Des chercheurs et des pêcheurs bretons et charentais tentent de mettre au point une nouvelle méthode pour épargner la vie de milliers de cétacés.
Les deux derniers hivers ont été meurtriers pour les dauphins, particulièrement dans le Finistère et en Vendée.De janvier à avril 2018, "près de 700 échouages de petits cétacés, dauphins communs, ont été recensés par le Réseau national des échouages" sur les côtes atlantiques, estime Olivier Canneyt, biologiste à l'observatoire Pélagis de La Rochelle, qui travaille à la conservation des mammifères et oiseaux marins.
Parmi les phénomènes avancés pour expliquer ces échouages, figure la capture accidentelle.
Capture accidentelle dans 7 cas sur 10
"Dans l'état actuel des examens, on recense au moins 90% de dauphins communs, dont 70% à 80% d'entre-eux montrent des lésions compatibles avec une mort par capture accidentelle dans un engin de pêche", souligne encore Olivier Canneyt.
En 2017 déjà, 893 échouages de dauphins avaient été recensés. Et après autopsie 70% d'entre-eux présentaient des signes de capture accidentelle: marque de mailles de filets sur le corps, rostre (museau) cassé, nageoire amputée ou asphyxie.
Mortalité triplée en 10 ans
Un bilan trois fois supérieur aux captures accidentelles répertoriées au cours des dix années précédentes et d'autant plus préoccupant que toutes les carcasses ne sont pas ramenées sur la côte.
En prenant en compte les courants et d'autres facteurs, "en 2017, nous avions estimé que 3.500 dauphisn communs étaient morts dans des filets", rappelle Hélène Peltier, également chercheuse au laboratoire Pelagis (CNRS/Université de La Rochelle). "Pour l'hiver 2018, on ne sait pas encore précisément, mais j'ai peur que ce soit plus ou moins le même ordre de grandeur".
Des pêcheurs agissent
Face à ce désastre, l'organisation professionnelle Les Pêcheurs de Bretagne, basée à Quimper, Pélagis et l'institut scientifique Ifremer à Brest se sont associés pour tenter de trouver des solutions.
Déjà, entre 2004 et 2009, ils avaient porté plusieurs projets de répulsifs acoustiques, des "pingers" avec des résultats encourageants. "Ces projets scientifiques ont abouti au développement par l'Ifremer d'un répulsif acoustique (...) qui semble être efficace pour réduire les captures accidentelles de dauphins. Pourtant, ce dispositif n'a pas été commercialisé suite à ce programme faute de partenaires industriels et ce pinger n'est pas disponible pour les pêcheurs", regrettent Les Pêcheurs de Bretagne.

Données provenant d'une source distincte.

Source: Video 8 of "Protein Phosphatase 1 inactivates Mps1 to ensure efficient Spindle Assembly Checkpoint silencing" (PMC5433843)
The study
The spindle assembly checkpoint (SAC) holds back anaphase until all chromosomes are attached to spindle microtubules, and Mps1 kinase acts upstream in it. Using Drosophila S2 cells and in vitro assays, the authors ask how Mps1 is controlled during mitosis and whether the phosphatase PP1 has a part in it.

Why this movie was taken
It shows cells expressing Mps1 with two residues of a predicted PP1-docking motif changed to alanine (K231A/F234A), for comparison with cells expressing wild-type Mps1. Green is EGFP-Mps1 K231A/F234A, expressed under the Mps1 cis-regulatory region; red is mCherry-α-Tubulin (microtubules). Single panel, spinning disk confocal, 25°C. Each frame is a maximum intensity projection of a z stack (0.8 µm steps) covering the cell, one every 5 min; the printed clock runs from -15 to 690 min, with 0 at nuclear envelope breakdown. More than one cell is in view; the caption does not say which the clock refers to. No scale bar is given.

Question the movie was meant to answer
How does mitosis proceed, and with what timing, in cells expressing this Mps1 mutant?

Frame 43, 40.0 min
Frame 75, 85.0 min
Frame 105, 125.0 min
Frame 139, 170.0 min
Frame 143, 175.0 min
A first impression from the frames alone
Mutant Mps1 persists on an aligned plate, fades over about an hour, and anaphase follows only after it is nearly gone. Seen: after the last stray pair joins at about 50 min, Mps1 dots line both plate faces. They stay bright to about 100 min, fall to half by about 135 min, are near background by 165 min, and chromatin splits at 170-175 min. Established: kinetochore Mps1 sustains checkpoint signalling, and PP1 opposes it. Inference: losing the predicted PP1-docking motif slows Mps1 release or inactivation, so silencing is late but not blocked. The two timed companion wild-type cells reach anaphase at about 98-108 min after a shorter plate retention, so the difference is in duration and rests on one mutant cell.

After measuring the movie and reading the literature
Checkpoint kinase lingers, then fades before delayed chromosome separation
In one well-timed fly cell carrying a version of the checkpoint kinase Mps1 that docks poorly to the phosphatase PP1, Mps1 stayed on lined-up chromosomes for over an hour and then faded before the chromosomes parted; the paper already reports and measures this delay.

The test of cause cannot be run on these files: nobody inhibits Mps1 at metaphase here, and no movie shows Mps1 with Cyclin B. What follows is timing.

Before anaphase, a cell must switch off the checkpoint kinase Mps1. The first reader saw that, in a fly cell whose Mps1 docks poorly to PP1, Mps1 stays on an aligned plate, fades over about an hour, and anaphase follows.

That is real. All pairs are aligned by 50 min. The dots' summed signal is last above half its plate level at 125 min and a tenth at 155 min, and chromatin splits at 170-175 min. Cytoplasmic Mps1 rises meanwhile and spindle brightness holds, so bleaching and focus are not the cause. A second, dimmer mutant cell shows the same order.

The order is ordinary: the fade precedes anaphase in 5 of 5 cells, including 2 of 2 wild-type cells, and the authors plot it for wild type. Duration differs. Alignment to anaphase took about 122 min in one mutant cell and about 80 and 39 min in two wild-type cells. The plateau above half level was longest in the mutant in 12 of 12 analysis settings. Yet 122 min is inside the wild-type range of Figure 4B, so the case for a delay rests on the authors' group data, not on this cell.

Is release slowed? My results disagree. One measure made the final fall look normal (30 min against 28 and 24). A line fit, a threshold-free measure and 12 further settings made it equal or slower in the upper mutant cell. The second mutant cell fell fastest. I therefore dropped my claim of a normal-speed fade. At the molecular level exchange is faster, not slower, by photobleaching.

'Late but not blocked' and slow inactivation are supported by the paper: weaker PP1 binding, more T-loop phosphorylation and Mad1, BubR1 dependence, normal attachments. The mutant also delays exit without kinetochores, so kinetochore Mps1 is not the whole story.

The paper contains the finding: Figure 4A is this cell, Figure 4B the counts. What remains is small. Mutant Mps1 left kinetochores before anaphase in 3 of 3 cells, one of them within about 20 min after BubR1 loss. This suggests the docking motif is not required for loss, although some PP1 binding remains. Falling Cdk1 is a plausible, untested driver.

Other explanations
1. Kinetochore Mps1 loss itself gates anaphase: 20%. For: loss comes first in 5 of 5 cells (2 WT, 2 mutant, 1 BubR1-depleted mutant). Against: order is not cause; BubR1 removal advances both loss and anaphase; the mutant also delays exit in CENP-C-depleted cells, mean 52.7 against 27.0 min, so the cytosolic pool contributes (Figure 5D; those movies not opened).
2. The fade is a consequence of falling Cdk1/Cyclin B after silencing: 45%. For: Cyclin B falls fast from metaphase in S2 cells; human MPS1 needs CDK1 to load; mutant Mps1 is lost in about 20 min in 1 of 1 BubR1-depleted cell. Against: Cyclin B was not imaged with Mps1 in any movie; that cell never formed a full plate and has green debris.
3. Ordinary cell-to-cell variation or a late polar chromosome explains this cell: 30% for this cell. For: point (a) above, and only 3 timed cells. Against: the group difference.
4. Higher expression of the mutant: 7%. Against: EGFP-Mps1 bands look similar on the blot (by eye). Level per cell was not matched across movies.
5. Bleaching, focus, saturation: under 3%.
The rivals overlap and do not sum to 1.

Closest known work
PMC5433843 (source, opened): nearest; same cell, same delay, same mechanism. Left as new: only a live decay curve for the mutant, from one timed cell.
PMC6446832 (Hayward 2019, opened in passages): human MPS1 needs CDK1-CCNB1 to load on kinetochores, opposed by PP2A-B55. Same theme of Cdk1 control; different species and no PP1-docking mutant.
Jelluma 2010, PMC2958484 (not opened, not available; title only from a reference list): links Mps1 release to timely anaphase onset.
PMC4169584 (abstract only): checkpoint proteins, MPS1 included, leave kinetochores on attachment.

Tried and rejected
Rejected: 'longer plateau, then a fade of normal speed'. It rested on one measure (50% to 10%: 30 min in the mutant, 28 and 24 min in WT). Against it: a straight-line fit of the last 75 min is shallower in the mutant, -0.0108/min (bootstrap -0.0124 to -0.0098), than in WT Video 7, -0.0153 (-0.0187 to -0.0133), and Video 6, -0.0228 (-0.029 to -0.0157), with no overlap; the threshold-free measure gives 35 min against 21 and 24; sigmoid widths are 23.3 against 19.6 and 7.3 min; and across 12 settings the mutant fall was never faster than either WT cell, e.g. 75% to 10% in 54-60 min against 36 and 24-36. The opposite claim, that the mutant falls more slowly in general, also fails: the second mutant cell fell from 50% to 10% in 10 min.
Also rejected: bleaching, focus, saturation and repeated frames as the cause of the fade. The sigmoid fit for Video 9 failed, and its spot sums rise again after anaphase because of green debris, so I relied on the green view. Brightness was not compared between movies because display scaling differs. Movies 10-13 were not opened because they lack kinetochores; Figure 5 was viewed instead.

Les pics d'échouages observés ces derniers hivers ont relancé les initiatives. Les Pêcheurs de Bretagne ont notamment testé un pinger déjà existant et qui montrait des résultats positifs "mais dont les effets restaient à valider" par des scientifiques. Ainsi, entre février et mai 2018, plusieurs navires (fileyeurs et chalutiers pélagiques) ont réalisé 200 passages avec et sans pinger. Le pinger ressemble à un boîtier cylindrique rouge. Il émet des ondes destinées à éloigner les cétacés des bateaux de pêche.
200 tests validés scientifiquement
"Les navires étaient accompagnés d'un observateur scientifique qui [tournait] sur les différents navires", explique encore l'association quimpéroise.
Dans le même temps, les pêcheurs ont effectué "des opérations de marquage afin d'améliorer la connaissance scientifique".
"On a mis trois pingers, on n'a pas pris un seul dauphin"
"On a mis trois pingers, on n'a pas pris un seul dauphin", raconte à l'AFP Eric Morice, patron de l'un de ces navires, le "Zéphyr". "En les disposant de façon à bloquer la gueule du chalut, ça a marché. Et on n'a pas eu moins de merlus", assure-t-il.
Données à consolider
Les données sont en cours d'analyse mais "on observerait une réduction significative des prises de cétacés", confirme de son côté Thomas Rimaud, chargé de mission de l'organisation professionnelle.
Un système d'émission des ondes plus doux pour les dauphins
Reste à savoir si les ondes émises sont inoffensives pour les dauphins qui disposent de leur propre système d'émission-réception. Un risque que n'écartent pas les pêcheurs. Aussi, les trois partenaires (Les Pêcheurs de Bretagne, l'Ifremer et Pélagis) travaillent au développement d'"un nouveau dispositif acoustique plus adapté et plus performant mais aussi plus respectueux des mammifères marins."